Combining Types and Predicates, 76.9% of all 5,545 terms in the dataset fall in the fewer-than-1,000-domain bucket. Viewed one way, this looks like a vocabulary inflated with unused terms. Viewed another way, it reflects a deliberate design philosophy: Schema.org has long been developed by extending the vocabulary to cover specialized domains - even ones with limited publishing communities - because the semantic web's value depends on having precise vocabulary available when it is needed.

The data now makes this tradeoff visible at scale. A developer or toolmaker can distinguish between terms that are low-adoption because they are niche but well-established (medical schemas, government schemas) and terms that are low-adoption because they are recently introduced or have not attracted an implementing community. The monthly cadence means that distinction will become more informative over time: a term sitting at fewer than 1,000 domains that begins moving into the 1,000 to 10,000 bucket within two or three releases is gaining traction; one that remains stationary is not.

The concentration at the top is equally stark: 43 terms - 12 Types and 31 Predicates - in the 10 million-plus bucket represent fewer than 0.8% of the total vocabulary. These 43 terms are the common language of the structured web. Everything else is either a specialist dialect or an aspiration.

Timeline

Summary

Who: Schema.org and Google, with Ryan Levering (Google software engineer) leading the technical implementation and Dan Brickley (Schema.org coordinator) identified as the long-standing advocate for the release.

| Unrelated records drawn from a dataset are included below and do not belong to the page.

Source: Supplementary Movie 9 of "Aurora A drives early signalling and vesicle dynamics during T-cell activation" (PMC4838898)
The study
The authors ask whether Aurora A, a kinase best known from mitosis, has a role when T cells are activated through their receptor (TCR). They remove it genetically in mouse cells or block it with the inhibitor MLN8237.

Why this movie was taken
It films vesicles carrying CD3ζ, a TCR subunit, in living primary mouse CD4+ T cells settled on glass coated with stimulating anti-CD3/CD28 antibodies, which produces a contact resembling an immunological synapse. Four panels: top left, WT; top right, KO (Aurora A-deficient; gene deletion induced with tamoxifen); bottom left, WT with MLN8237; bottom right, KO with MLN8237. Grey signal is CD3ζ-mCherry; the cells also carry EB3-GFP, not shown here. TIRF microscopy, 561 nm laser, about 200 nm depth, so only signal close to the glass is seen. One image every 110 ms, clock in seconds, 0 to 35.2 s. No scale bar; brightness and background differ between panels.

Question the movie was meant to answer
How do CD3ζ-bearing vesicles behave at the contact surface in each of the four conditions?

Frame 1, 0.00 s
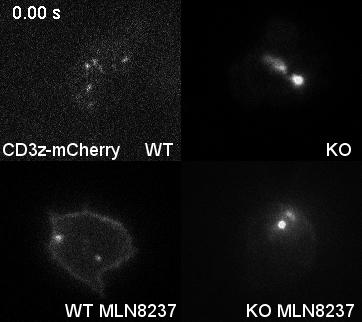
Each T cell here is pressing a stimulating contact onto antibody-coated glass, and CD3ζ-mCherry reports where it holds this signalling subunit of the TCR. Part of the CD3ζ pool sits in the plasma membrane and part in endosomal vesicles. In other T-cell work, the centrosome moves up to the synapse, and motors carry these vesicles along microtubules to it, where they can supply receptor and sustain signalling. Aurora A helps organise centrosomes and microtubules in mitosis, so the experiment asks whether this traffic needs it. Treating KO cells with MLN8237 tests whether the drug does anything beyond blocking Aurora A.

At the start, the WT cell has several small CD3ζ puncta spread across its contact, probably individual vesicles. The KO cell instead concentrates its signal in one large, bright body beside an elongated one, perhaps clustered vesicles or an enlarged endosomal compartment. The drug-treated WT cell carries CD3ζ along its angular contact edge, marking surface receptor, plus two puncta. The drug-treated KO cell has one compact bright body with a dimmer neighbour. Panel brightness differs, so receptor amounts cannot be compared, and one cell per condition may simply reflect cell-to-cell variation. Whether any vesicle is moving cannot yet be judged.

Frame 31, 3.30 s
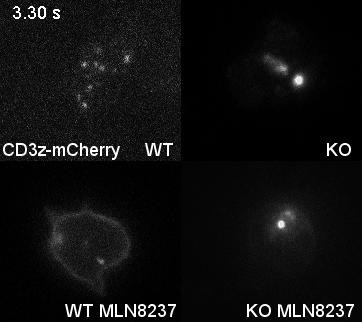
In the drug-treated WT cell, a CD3ζ vesicle at the contact edge comes close to the glass and then abruptly loses its compact shape. Its punctum brightens over the first 1.1 to 1.7 s, as expected for a vesicle settling nearer the membrane, while shifting slightly inward and along the margin. By about 2.2 s it has collapsed into a dim, broader patch that lingers. Fusion with the plasma membrane, spreading CD3ζ sideways, would give this, but so would retreat of the vesicle into blur. More than half of the punctum's excess signal is lost from the spot, which retreat explains easily and fusion only if CD3ζ diffuses far quickly, so receptor delivery cannot be claimed here. This cell's other vesicle shifts only slightly toward the nearby edge, while a corner of the contact pulls in and rounds.

WT vesicles make short local shifts, and a few brighten or appear, probably by approaching the glass; none makes a long run. The two KO bodies briefly look bridged, then separate, with little net travel. The drug-treated KO compartment stays essentially in place.

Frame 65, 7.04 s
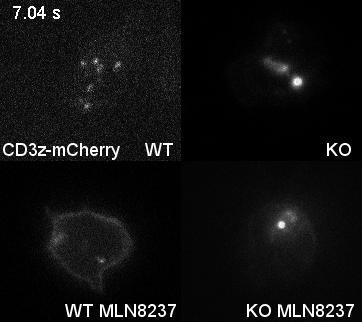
In the WT cell, CD3ζ vesicles switch from waiting to travelling. First, a vesicle lying just beyond the central pair stretches into a streak and runs into the pair between about 3.3 and 4.0 s. Then the outlying vesicle, which holds its place for about 2.5 s and brightens as if nearer the glass, shifts toward the main group, mostly after 6.4 s. Stop-then-go movement that converges on one place fits release from a tether and short motor-driven steps along microtubules, though no track is visible. Whole-cell drift does not explain it, since the neighbouring vesicles only jitter.

In drug-treated WT, a compact punctum reappears in the edge patch by 3.96 s, then fades to a patch again. Repeated approach and retreat of a vesicle, or a second arrival, would explain this better than one fusion event. The inner vesicle stays put.

The large KO body is brightest near 4.4 s and then begins to dim, and the elongated one changes shape slightly, neither travelling; faint puncta appear beyond the elongated one. In drug-treated KO, the compact body stays fixed while its dimmer neighbour spreads out, so that compartment is not inert.

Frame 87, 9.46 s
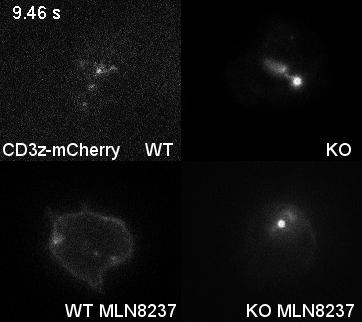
In the WT cell, dispersed CD3ζ vesicles gather into one cluster. The outlying vesicle that set off earlier keeps going the same way and reaches the central pair by about 8.3 s, just after those two have drawn together. By 9.46 s they form one elongated group. A sustained approach to one place favours motor transport over passive drift, probably along a microtubule, though tethering and true fusion look alike here. Two other WT vesicles fade, most likely by leaving the TIRF layer.

In drug-treated WT, the inner vesicle, nearly stationary until now, separates into two by about 7.5 s, and one part moves outward to near the contact edge. Either a carrier split or two adjacent vesicles parted; in either case MLN8237 has not stopped all movement. The edge punctum sharpens again by 7.8 s, so CD3ζ cargo keeps returning to that spot.

The KO bodies become linked by a thin bridge from about 7.8 s, perhaps a membrane tubule, without net travel. In drug-treated KO, the compact body stays put.

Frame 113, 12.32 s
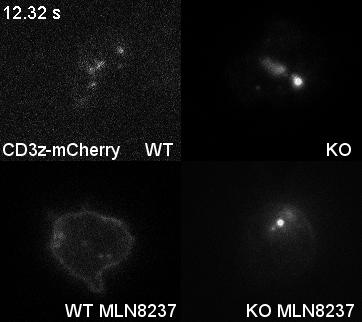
In the WT cell, the gathered CD3ζ vesicles disperse again, so the cluster was a transient meeting rather than a fusion into one compartment. A faint streak leaves the arm of the group at about 10.1 s and becomes a punctum beyond it by 10.45 s. A second vesicle at the arm then stretches outward from about 11.1 s and reaches the same spot by 11.9 s, leaving the core more compact. The first is still visible as the second sets out, so two vesicles use one path in succession, each taking less than a second. This favours motor transport along a shared microtubule, though none is imaged.

In drug-treated WT, the two inner vesicles that had parted draw close again, so their separation was reversible and need not have been carrier splitting. The edge punctum brightens from about 10 s, resolves into two by 11.3 s, then fades to a patch, favouring several vesicles coming and going at the edge.

The KO bodies lose their bridge but stay put, the large one dimming, while a small separate vesicle brightens nearby. In drug-treated KO, a small satellite becomes distinct beside the compact body, probably a neighbouring vesicle nearing the glass or one budding off.

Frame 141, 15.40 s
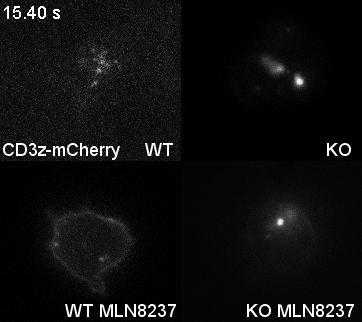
In the WT cell, the CD3ζ vesicle that had travelled outward now turns back. It pauses at the outlying spot until about 12.9 s, moves to the edge of the main group by 13.3 s, then dims and blends into it. Out, pause and fast return fit a cargo switching between opposing motors on a shared microtubule, though loss of one vesicle and arrival of another is possible. The core loosens into many dim puncta, probably vesicles spreading apart or lifting from the glass, while the vesicle just below it barely moves, perhaps tethered.

In drug-treated KO, a second satellite lies beyond the first by about 12.7 s. The two are visible together, each in a fixed place, before the inner one fades by about 14 s and the outer one remains. Separate vesicles approaching and leaving the glass explain this better than one vesicle travelling away from the body.

In drug-treated WT, the edge patch fades while a separate punctum farther along the margin becomes clear by 14.4 s, and the two inner vesicles draw together until barely resolved. In KO, the large body keeps shrinking without travelling, its bright area now about half that at 4.4 s, probably by lifting from the glass; a small vesicle stays near the pair.

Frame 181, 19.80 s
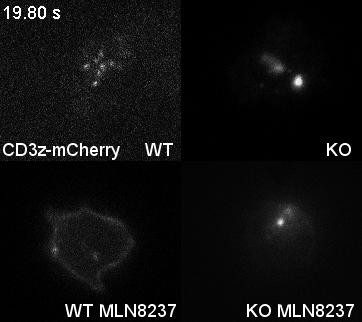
In the WT cell, a CD3ζ vesicle probably docks near the glass. At the side of the core, where a vesicle faded earlier and left a blurred haze, a punctum sharpens by about 16.2 s, brightens through 17.8 s and is still in place, somewhat dimmer, at 19.80 s. Sharpening out of haze with no sideways approach suggests that it descended from deeper cytoplasm, perhaps the same vesicle returning, though a quick move between frames is possible. Meanwhile the hazy core resolves into discrete vesicles, as expected if they come closer to the glass, and the vesicle below it stays fixed throughout, supporting tethering. Traffic here alternates between parking and movement.

In drug-treated WT, the inner pair separates and rejoins, then the cargo stretches and shifts inward, away from the nearby edge, between about 17.6 and 19.8 s. Such elongation suits pulling by motors or two vesicles in file, so MLN8237 leaves short-range movement intact.

In drug-treated KO, the diffuse neighbour sharpens into a second punctum by 19.03 s while the compact body stays fixed. The KO bodies remain anchored, the large one smallest around 16 to 17 s, while one small vesicle beside them persists and creeps slightly.

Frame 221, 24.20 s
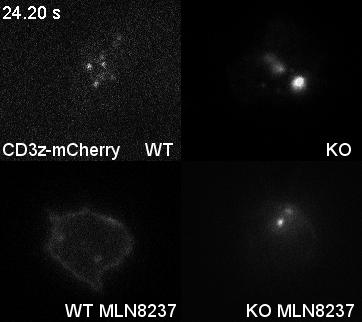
In the WT cell, a CD3ζ vesicle makes a quick outward run. From about 23.2 s a small vesicle at the far side of the core blurs into a streak, and by 23.65 s a sharp punctum sits beside a faint outlying vesicle that has been present since about 20 s. The two are still paired at 24.20 s. A directed move within half a second fits motor transport, probably along a microtubule, though one vesicle fading as another arrives is possible. The core thins as several vesicles fade, probably by leaving the TIRF layer, and the lower vesicle stays tethered.

In the KO cell, the large compartment stays parked but grows again: from about 22 s it becomes broader and rounder, while the elongated body beside it does not brighten. More of it settling near the glass, or vesicles joining it, could explain this. Its signal is clipped at the display maximum, so its interior cannot be read.

In drug-treated WT, the edge cargo creeps along the contact margin, then moves inward and spreads into a dim patch between about 22.8 and 24.2 s. A vesicle moving off and lifting from the glass explains this better than fusion at a fixed site; the inner cargo barely shifts. Drug-treated KO keeps its fixed body and dimmer neighbour.

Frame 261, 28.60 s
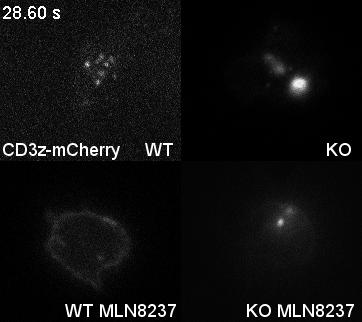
In the KO cell, the parked CD3ζ compartment keeps enlarging, toward the side away from the elongated body. Its bright area is about half as large again as at 24.20 s. More of a large compartment settling into the TIRF layer is likely, though vesicle crowding or fusion could add to it. The elongated body stays nearby and does not brighten, so the change belongs to this compartment rather than to illumination. One small vesicle creeps slowly beside the pair.

The WT core refills with discrete vesicles. The outlying one fades by about 27.5 s. Separately, a hazy vesicle at the side of the core sharpens from about 28 s and shifts outward by 28.60 s, so it probably belongs to the core rather than being the outlying one coming back. Another appears beyond the opposite side, peaks near 27.8 s and dims, suggesting a brief visit to the glass. The lower vesicle remains nearly fixed.

In drug-treated WT, the edge patch condenses into a small inner punctum by about 26.5 s, which then forms a curved streak reaching back toward the margin from about 27.6 s, as if one carrier were being drawn out or several lay in file. The inner cargo sharpens in place. Drug-treated KO is essentially unchanged, supporting stable anchoring in that cell.

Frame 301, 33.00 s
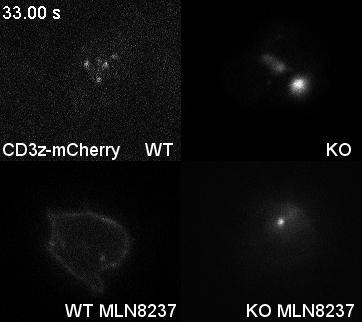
In the KO cell, the large CD3ζ compartment reverses its enlargement: it shrinks and dims by roughly a quarter by 33.00 s, mainly after about 31.6 s, without leaving its place. This reversal suits part of the compartment lifting out of the TIRF layer better than lasting growth by vesicle fusion. The elongated body dims much less over the same seconds, so bleaching alone cannot explain it.

In drug-treated KO, the dim neighbour loses definition from about 30.8 s and becomes haze by 33.00 s, while the compact body holds still. Vesicles retreating from the glass or dispersing would explain this.

In the WT cell, a small vesicle reappears beyond the core at about 29 s, at the outlying site, stays visible until about 31 s, shows again near 32.2 s and is lost by 33.00 s, probably by repeated approach to the glass. The core thins to a few discrete vesicles, with the lower one nearly fixed.

In drug-treated WT, the cargo inside the contact edge repeatedly draws out into a streak and shortens again, with a brighter spot nearer the margin around 32.2 s. The inner cargo fades by 30.80 s, then reappears almost in place by 33.00 s, suggesting vertical movement. The contact edge straightens and the pointed protrusion broadens, so the membrane remains dynamic under the drug.

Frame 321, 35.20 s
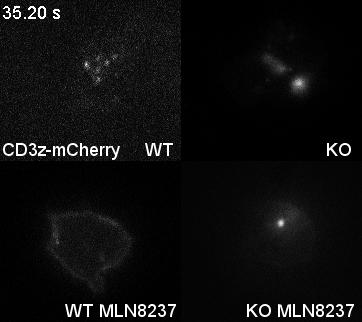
In the drug-treated WT cell, CD3ζ cargo at the contact edge returns and moves again. A punctum sharpens there by 33.33 s, then by 35.20 s becomes a short streak along the inside of the margin. One vesicle being pulled or two in file would explain this, so short-range movement persists under MLN8237. The inner cargo fades after 33.33 s without travelling, probably lifting from the glass, while the margin draws in beside the protrusion.

In the WT cell, a vesicle appears between the core and the nearly fixed lower vesicle from about 33.4 s and brightens on one spot, so descent toward the glass is likelier than lateral movement. The large KO compartment loses its bright peak in place, much faster than the elongated body dims, so retreat from the glass rather than bleaching probably dominates; a faint punctum lies between the two. Drug-treated KO keeps its fixed body and haze.

Overall, this WT cell shows the clearest lateral traffic and the KO bodies stay anchored. That would fit Aurora A supporting vesicle transport, but one cell per condition cannot establish it.

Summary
T cells hold CD3ζ at the surface and in endosomal vesicles that, in other T-cell work, move along microtubules and are recycled to the synapse (PMC6616304). Here the WT cell's small vesicles stop and go. One runs into the central pair at 3.3–4.0 s, the outlying one follows at about 6–8 s, and a group gathers by 9.46 s. Two vesicles then move out in succession to one spot (10.1–11.9 s), one comes back (about 13 s), and another runs outward at about 23.2–23.7 s. By 28.60 and 35.20 s the group is a compact set of discrete puncta. Many others appear and fade in place, probably by approaching or leaving the glass. In the KO cell, a large CD3ζ body and an elongated neighbour stay side by side. The large one shrinks from about 4.4 to 16 s, enlarges, mostly after 22 s, to about 30 s, then dims by 35.20 s. The drug-treated WT cell outlines its contact edge with CD3ζ, while a few vesicles part, rejoin and creep locally. The drug-treated KO cell keeps one fixed compact body beside a neighbour that sharpens and blurs. No vesicle fusion with the plasma membrane can be established in any cell.

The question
The movie answers it partly. WT vesicles make the clearest lateral moves, changing arrangement between 0.00, 9.46, 15.40 and 28.60 s. The main KO bodies remain anchored in those same frames, with only small vesicles flickering or creeping nearby. Drug-treated WT vesicles move, but only over short distances (9.46, 15.40, 35.20 s). Drug-treated KO stays as anchored as KO, so the drug adds no obvious further defect, though little movement remained to lose. This fits Aurora A supporting vesicle mobility. The study's companion Jurkat films point the same way: control vesicle tracks run radially far into the cell's lobes, while drug-treated ones stay mostly short around a central ring. One cell per condition, differing cargo size and brightness, and no visible microtubules leave cause, typical behaviour and actual receptor delivery unresolved.

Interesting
First, the KO cell's large compartment shrinks, enlarges and dims again without travelling (bright area roughly halving from 4.4 to 15.4 s, then nearly tripling by 28.60 s), while its elongated neighbour only dims slowly. It may lift from and settle onto the glass, or lose and gain vesicles. I am confident of the change, but not of the cause. Alternating TIRF with volumetric imaging, plus recycling-endosome and lysosome markers, would separate these.

Second, the lower WT vesicle, which I called tethered, stays in view almost continuously and creeps toward the core between 0.00 and 35.20 s, mainly at about 9–13 s and 24–30 s. Slow inward actin flow or a sluggish motor could carry it. My confidence is moderate. The EB3-GFP channel, an actin marker, and dynein or actin inhibitors would test this.

Third, the drug-treated WT cell repeatedly shows CD3ζ cargo near one stretch of its contact edge (0.00, 9.46, 15.40, 35.20 s). This may be a site of vesicle capture, exocytosis or internalisation. The recurrence is fairly clear, its function uncertain. A pH-sensitive extracellular tag on a TCR/CD3 subunit, with a clathrin marker, could distinguish them.

What: The first public dataset of aggregate usage statistics for Schema.org vocabulary terms, covering 958 Types and 4,587 Properties across millions of domains, organized into six domain count buckets. The data is available in CSV, JSON, and summary JSON formats on the Schema.org GitHub repository, and will be updated monthly.

When: The dataset was announced on June 4, 2026, on the Schema.org blog, with the first release covering May 2026 data. Monthly updates are planned going forward.

Where: The data is published on the official Schema.org GitHub repository and will also appear inline on Schema.org term pages. The underlying data comes from Google's public web crawling infrastructure.

Why: Understanding real-world adoption of structured data vocabulary is essential for developers, publishers, SEO practitioners, plugin builders, and researchers. Without aggregate crawl-scale data, decisions about which terms to implement had relied on indirect signals rather than measurement. The release also responds to a transparency gap that Dan Brickley had sought to address for years, and invites other crawlers to contribute their own statistics in the same open format.